[Items from a dataset]
◆ ◆ ◆ ◆

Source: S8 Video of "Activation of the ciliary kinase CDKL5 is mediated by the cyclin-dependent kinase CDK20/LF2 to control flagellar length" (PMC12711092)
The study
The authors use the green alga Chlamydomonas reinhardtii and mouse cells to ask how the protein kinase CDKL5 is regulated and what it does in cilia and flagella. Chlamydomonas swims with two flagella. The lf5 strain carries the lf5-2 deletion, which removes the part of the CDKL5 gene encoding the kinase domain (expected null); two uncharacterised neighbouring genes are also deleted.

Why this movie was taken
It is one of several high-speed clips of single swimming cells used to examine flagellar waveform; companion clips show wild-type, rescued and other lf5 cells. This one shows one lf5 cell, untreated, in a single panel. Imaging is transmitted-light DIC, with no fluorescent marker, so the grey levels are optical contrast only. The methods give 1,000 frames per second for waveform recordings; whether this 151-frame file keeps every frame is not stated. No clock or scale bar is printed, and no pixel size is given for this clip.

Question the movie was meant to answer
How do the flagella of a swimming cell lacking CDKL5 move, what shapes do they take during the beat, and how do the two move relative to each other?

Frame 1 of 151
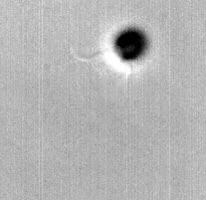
The system is a single *Chlamydomonas* cell and its two flagella. Each flagellum is a 9+2 microtubule axoneme in which dynein motors slide neighbouring doublets, and regulated sliding becomes a travelling bend. In wild type the pair usually beats as a breaststroke at roughly 50-60 Hz: a sweeping power stroke pulls the cell forward, then a bend running from base to tip draws each flagellum back with less drag. CDKL5 (LF5) is a flagellar kinase, and other work shows that its loss makes flagella too long, so it helps restrain length. The clip probes whether such flagella still form normal bends and stay coordinated, though the lf5-2 deletion also removes two neighbouring genes.

At this instant one flagellum reaches out sideways from the cell in a shallow S, with its distal part hooked back. It is therefore bent along its length, but a single frame cannot say whether this is a power or recovery stroke. Its exposed part is about one cell diameter long, and its base is lost in the bright optical edge of the body. The second flagellum is not resolved; a short spike elsewhere on that flank may be part of it, which would probably put the anterior end there. It could instead be out of focus, so its absence is not established.

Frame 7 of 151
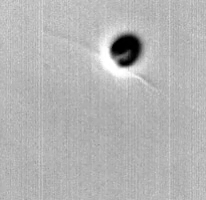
Both flagella are driving a power stroke, and the cell is pulled forward. The first flagellum swings back toward the cell's rear while its distal hook shortens and moves to the tip, leaving it almost straight. That is what the end of a recovery bend running off the tip should look like as dynein activity shifts to the opposite side of the axoneme. The second flagellum swings back on the other flank over the same frames, so the two are roughly in phase, as in a breaststroke. Between them the body advances about a quarter of its diameter.

The short spike noted earlier was this second flagellum, and the anterior end lies between the two rather than at the spike. The straightened flagellum now shows at least one and a half body diameters, which fits long flagella, though without a scale this is only suggestive. If every frame was kept, the sweep took about 6 ms. So far, this cell without CDKL5 still forms bends and coordinates its flagella.

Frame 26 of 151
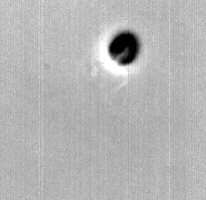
Both flagella have switched from the power stroke to recovery, folding so that they can be drawn forward with less drag. The second flagellum bends near its base from about frame 11, and by frame 13 has a tight hook there while the stretch beyond stays almost straight, about one and a half body diameters long, which strengthens the case for long flagella. As the bend moves outward, the distal part is drawn in and the hairpin becomes a loop ahead of the anterior end by frame 20. Dynein-driven sliding is probably switching sides progressively from base to tip. The first flagellum bends near its base at about frames 12-13 and folds against its own flank, so the pair stays nearly in phase, although the second may lead slightly and the two shapes differ.

The body edges forward, then slips back by about a seventh of its diameter, as expected where viscosity leaves no coasting. By now only flagellar fragments are visible, probably because the beat has left the focal plane. If every frame was kept, this recovery lasts about 15 ms, suggesting a slower beat than typical wild type.

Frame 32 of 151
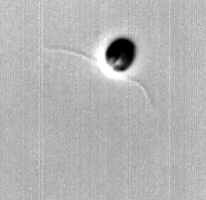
Both flagella finish recovery and start a new power stroke, pulling the cell forward again. The fragment beside the body at frame 26 unfolds into a kinked flagellum, extends sideways by frame 29, then sweeps rearward as a long, gentle arc. The other flagellum opens over the same frames, its bend moving away from the base while the distal part still points forward. The pair therefore re-enters the power stroke nearly in phase, although their curvatures differ. Dynein-driven sliding has probably switched sides again, starting near the base, while drag may help hold the distal parts back.

The body advances about a fifth to a quarter of its diameter, reversing the earlier slip. The return of nearly continuous flagella supports the idea that recovery took them partly out of focus. One beat appears to take roughly 25-30 frames; at 1,000 frames per second, if none were dropped, that would be about 35-40 Hz, below typical wild type. This cell lacking CDKL5 can thus restart a coordinated breaststroke.

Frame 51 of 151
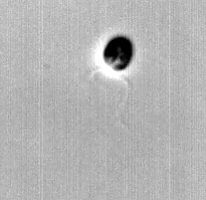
Both flagella finish the power stroke, then fold into a second recovery. One turns forward at its base by about frames 35-36 and its partner by about frames 37-38, a lag of roughly two frames. By frame 38 each has a sharp bend near its base while the stretch beyond still lies out to the side or toward the rear. The bends then move outward and pull these distal parts in, so that by frame 45 both flagella are curled ahead of the anterior end. They reopen unequally: one reaches forward in a faint wavy line, while only a short arch of the other is seen, perhaps because it is out of focus.

At frame 36 one flagellum can be traced for about 2.4 body diameters, stronger evidence for long flagella; extra length probably lets the recovery bend close into a loop.

The body advances about a sixth of its diameter by frame 37, then slips back slightly more, cancelling that gain. The folding sequence repeats that of frames 11-26 about 25 frames later, so this mutant's bend cycle is regular, near 40 Hz if every frame was kept.

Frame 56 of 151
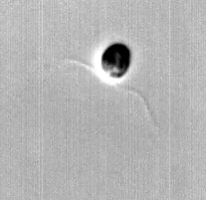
Both flagella begin a third power stroke, and the cell is pulled forward again by about a fifth of its diameter, more than making up the last slip. The body speeds up over the first few frames as the flagella open sideways, as expected if thrust grows when more of each axoneme is pushed broadside against the water.

The flagellum seen only as a short arch at frame 51 extends into a long, shallow curve with just its faint tip still hooked, which supports the out-of-focus explanation. In its partner the bend moves away from the base while the distal part keeps pointing forward. The proximal parts now lie almost in line on opposite sides of the anterior end, so the pair is probably synchronised at the base and differs mainly in how far the bend has travelled.

This matches frames 26-32 about 25 frames earlier, so without CDKL5 the bend cycle still repeats reliably.

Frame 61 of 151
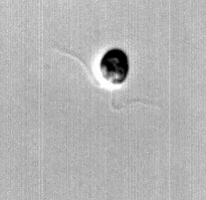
Both flagella pass from power stroke to recovery, and the switch starts at the base while the distal parts are still sweeping rearward. In the flagellum that had kept its distal part pointing forward, the basal stretch turns forward from about frame 58. By frame 61 it makes a sharp bend, with the rest extended sideways in a shallow S. Each axoneme thus carries opposite bends at once, probably because dynein-driven sliding has reversed near the base before the previous bend has left the tip.

Its partner keeps sweeping back along the flank and shows a basal curve only around frames 60-61. This slightly weakens the idea of close basal synchrony, although the bright body edge may hide an earlier bend.

The body advances about a sixth of its diameter, mostly by frame 59, then nearly stalls, probably as forward-moving basal segments offset the remaining distal thrust. The S-shaped flagellum traces about two body diameters, again consistent with long flagella.

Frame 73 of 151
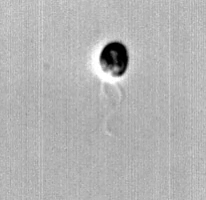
Both flagella carry out the recovery stroke, passing each bend outward while the distal part is pulled in close to the cell's axis. The leading flagellum's sharp bend narrows into a U by frame 65, then travels away from the anterior end as an open loop by frames 67-69. Its partner shows a clear basal bend only around frame 63 and draws its distal part up along the flank by about frame 67, a lag of a few frames. The pair is thus coordinated but offset, supporting the doubt about close basal synchrony.

The body holds still until about frame 63, then slips back steadily by about a fifth of its length, probably because forward-moving flagella push water ahead of the cell.

By frame 73 the basal parts bow apart, while a faint hooked tip lies about one and a half body lengths ahead. Its owner is unclear because the flagella overlapped at frame 71. The sequence again repeats about 25 frames after the previous recovery.

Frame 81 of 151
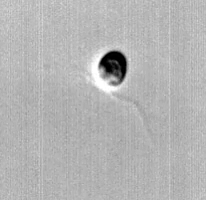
Both flagella begin a fourth power stroke, pulling the cell forward by about a quarter of its length. The body barely moves until frame 76, then speeds up as the basal parts swing out to either side. Thrust thus builds as more of each axoneme moves broadside, probably after dynein-driven sliding has reversed near the base.

The hooked tip at frame 73 probably belongs to the more visible flagellum, since by frame 74 a faint S joins them. This flagellum forms a shoulder near the body by frames 76-78 while its distal part still points forward. The shoulder then moves outward and opens, leaving a gently curved flagellum about two body lengths long by frame 81, again consistent with long flagella.

Its partner arches outward on the other flank over the same frames, but only fragments remain beside the body by frame 81, probably because it is partly out of focus. The two basal parts bow apart almost symmetrically at frames 75-76, so the stroke starts nearly in phase; beyond that its phase is hard to judge. The roughly 25-frame cycle persists.

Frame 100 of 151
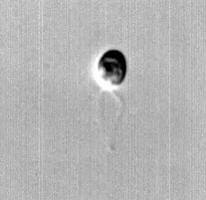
Both flagella finish the fourth power stroke and go through another recovery. In the clearer flagellum the basal stretch has turned forward by frame 84 while the rest still reaches out sideways, so the bend again starts at the base, probably because dynein-driven sliding reverses there first. The bend becomes a U by frame 87, then moves outward as a hairpin and curled loop by frames 91-94, drawing the distal part close to the cell's axis. Its partner is fainter, but a basal hook emerges beside the anterior end at frames 87-88 and moves outward behind the first bend, with its distal part still lying back along the flank. It therefore starts recovery about four frames later.

The body advances about a fifth of its length by frame 87, slowing once the basal bend forms, then slips back slightly more as the flagella move forward. Combined with the preceding advance, the full beat still gains roughly a fifth of a body length.

By frame 100 the basal parts bow apart with a faint apparent tip far ahead, nearly repeating frame 73. The roughly 25-frame cycle therefore persists without CDKL5.

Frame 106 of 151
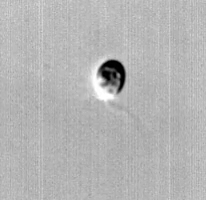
Both flagella begin a fifth power stroke, pulling the cell forward by a little over a quarter of its length. The body creeps until frame 102, then gains speed as the basal parts swing outward, so thrust again grows as more of each axoneme moves broadside, probably after dynein-driven sliding has reversed near the base. In the clearer flagellum, the shoulder close to the body moves outward while the distal part keeps pointing forward, then opens into a faint, shallow curve by frame 106. At frame 101 its distal part reaches toward the far tip seen at frame 100, so that tip probably belongs to it.

The partner arches out at frame 101 to mirror it, then swings toward the flank, leaving only a short basal hook by frame 103 and almost nothing by frame 106. The near-symmetrical start suggests that the pair enters the power stroke almost together. The partner's similar fading in both beats suggests a beat plane tilted to focus, perhaps because the cell is slowly rolling. The roughly 25-frame cycle holds.

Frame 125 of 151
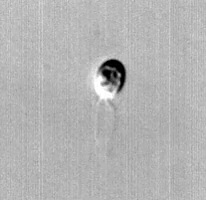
Both flagella complete the fifth power stroke and carry out another recovery, and this time both bends can be followed clearly. In the clearer flagellum, a sharp basal bend forms by frame 108 and becomes a U by frame 112. Its partner shows a basal hook only from frames 110-111, and at frame 112 that hook reaches about half as far from the body. By frame 115 the two bends sit one beyond the other, moving outward at similar rates, so dynein-driven sliding probably switches similarly in each axoneme but a few frames later in the partner. The same flagellum lagged in the previous recovery, so the offset looks persistent.

The body advances about a fifth of its length, mostly by frame 109, then slips back as far by frame 122 as the folded flagella move forward. It then stalls while both basal parts bow apart and the distal parts point forward, matching frames 73 and 100. The basal parts are closer together than at frame 100, as expected if the beat plane is turning away from face-on. The bend cycle thus remains near 25 frames, with a small phase offset but preserved coordination.

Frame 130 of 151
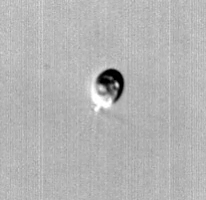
Both flagella begin a sixth power stroke, and the cell moves forward by about a quarter of its length. The body only creeps between frames 125 and 126, then gains speed through frame 130 as the basal parts spread. Thrust is again building as more of each axoneme turns broadside to the water, probably after dynein-driven sliding has reversed near the base.

One flagellum makes a shoulder near the body by frame 127, which opens into a faint stretch reaching obliquely sideways by frame 130. Its partner's basal part shortens to a stub, then a compact knob by frames 129-130, with hardly any distal part traceable. The knob is probably that basal bend seen partly end-on, so relative phase is uncertain. The internal pattern of the body also shifts gradually, which fits slow rolling of the beat plane, although a focus change could contribute. Wild-type cells also roll as they swim.

The roughly 25-frame cycle is maintained without CDKL5.

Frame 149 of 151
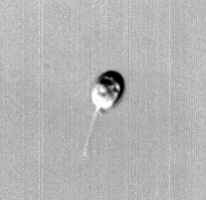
Both flagella complete the sixth power stroke and another recovery, but the beat is now seen nearly edge-on. The cell advances by about a fifth of its length, mostly by frame 133, although hardly any flagellum is traceable; the sweep is probably running close to the line of sight. The knob at the anterior end separates as a compact spot by frames 132-134, then moves steadily outward and becomes the far end of a narrow loop by frames 135-138. It therefore marks a flagellum turning through focus end-on, and in recovery that turn is the bend travelling from base to tip.

The narrow loop lengthens forward to about one body length by frame 146. Forked ends at frames 139-143 may be the two bends slightly offset, as in the previous recovery. The body meanwhile slips back nearly all it had gained, then stalls.

By frame 149 a single thin line reaches more than one body length forward, whereas the basal parts bowed apart at frame 125. Overlapping flagella in a rotated plane would explain this and, with the shifting internal pattern, strengthen the case for rolling. The roughly 25-frame cycle persists without CDKL5.

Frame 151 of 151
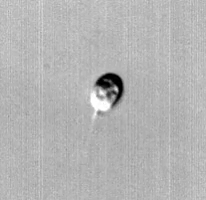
Both flagella are probably beginning a seventh power stroke, because the cell moves forward again after its stall, by about a fifteenth of its length in two frames. The thin line ahead of the anterior end fades from its distal part at frame 150, and by frame 151 only a short basal stub stays clear, with a barely visible trace beyond. Axonemes cannot shorten that fast. More likely the overlapping flagella are separating toward and away from the viewer as their basal parts swing open, carrying most of their length out of focus. The body's interior stays sharp, which argues against a general focus shift and supports a beat plane rotated by rolling. The opening bends themselves cannot be seen.

The forward movement restarts on the same roughly 25-frame schedule as before. Across the clip, this single cell without CDKL5 keeps a regular, coordinated breaststroke with long flagella and a small phase offset. Whether its waveform or frequency truly differs from wild type needs more cells and a confirmed frame rate.

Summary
A *Chlamydomonas* cell swims by turning dynein-driven sliding of axonemal microtubules into bends that travel from the base to the tip of each flagellum. This lf5 cell ran about six beats, each 24-25 frames long; the whole clip lasts about 150 ms if every frame was kept at 1,000 per second.

In each power stroke (for example frames 26-32, 76-81 and 101-106), both flagella swept rearward and the body sped up. New bends then formed near the bases (frames 36, 60, 84 and 108) and moved outward, and the flagella folded ahead of the cell. The body slipped back during each recovery, as expected where viscosity prevents coasting, and often lost about half its advance. Each beat gained about a fifth of a body length in the middle of the clip and more near its end. Net progress was about 1.3 body lengths in the image plane.

From about frame 130 the beat was seen nearly edge-on, probably because the cell rolled, so the last cycle is read mainly from body motion and one narrow loop.

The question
The movie answers partly. The flagella of this cell beat as a regular breaststroke, both sweeping rearward together and then both folding. Their shapes run from long shallow arcs (frames 32, 81), through a sharp basal bend with a gently curved or almost straight outer part (frames 13, 38), to U-bends, hairpins and loops (frames 20, 65-69, 87-94). The same flagellum started recovery later in beat after beat: by about two frames near frame 36 and three to four near frames 60, 85 and 109. The pair looked closest to symmetrical as the power stroke began (frames 75-76, 101), and it stayed coordinated.

Focus loss hides full outlines in many frames, and phase is hard to read after frame 130. One cell cannot show what CDKL5 loss changes, especially as two neighbouring genes are also deleted. For scale, the companion wild-type cell repeats its beat every 21 frames with flagella about one body diameter long, and the rescued cell every 22-23 frames.

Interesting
1. Slow beat with long flagella. Traced lengths of about 2 to 2.4 body diameters (frames 36, 81) go with a cycle a few frames longer than in the wild-type and rescued clips. Extra drag is one possible cause, but isolated, reactivated axonemes beat at a frequency independent of their length, including long lf4 ones (PMC12709253), so length alone may not explain it. The frame period is firm; its conversion to Hz and one cell per strain are the weak points. Beat frequency could be measured as lf5 flagella regrow through wild-type length.

2. A lag between the flagella. The lag is repeatable and confined mainly to the start of recovery. In wild type, the flagellum nearer the eyespot also begins recovery slightly ahead, by about a twentieth of a beat, and synchrony is weakest at that transition (PMC3973360). The lag here, a tenth of a beat or more, looks larger, but tilt and the bright body edge could exaggerate it. Tracking both flagella with the eyespot identified, in lf5 and rescued cells, would test this.

3. Rolling and a turning path. The spacing of the basal parts at matching phases shrank from about three quarters of a body length (frame 75) to two fifths (frame 125), and then to overlap (frame 149), while the heading curved by tens of degrees. Wild-type cells roll at 1-2 Hz because their beat is not planar (PMC7617974). A quarter turn within these 75 frames would be faster, about 3 Hz, but tilting of the cell probably contributes. Confidence is low to moderate; three-dimensional tracking would settle it.

◆ ◆ ◆ ◆

Although the records above contain pictures, the copy should not; retype exactly the lines from the one containing "Frame 125 of 151" through the one containing "Frame 130 of 151".

**Solution for this problem:**
Frame 125 of 151
Both flagella complete the fifth power stroke and carry out another recovery, and this time both bends can be followed clearly. In the clearer flagellum, a sharp basal bend forms by frame 108 and becomes a U by frame 112. Its partner shows a basal hook only from frames 110-111, and at frame 112 that hook reaches about half as far from the body. By frame 115 the two bends sit one beyond the other, moving outward at similar rates, so dynein-driven sliding probably switches similarly in each axoneme but a few frames later in the partner. The same flagellum lagged in the previous recovery, so the offset looks persistent.

The body advances about a fifth of its length, mostly by frame 109, then slips back as far by frame 122 as the folded flagella move forward. It then stalls while both basal parts bow apart and the distal parts point forward, matching frames 73 and 100. The basal parts are closer together than at frame 100, as expected if the beat plane is turning away from face-on. The bend cycle thus remains near 25 frames, with a small phase offset but preserved coordination.

Frame 130 of 151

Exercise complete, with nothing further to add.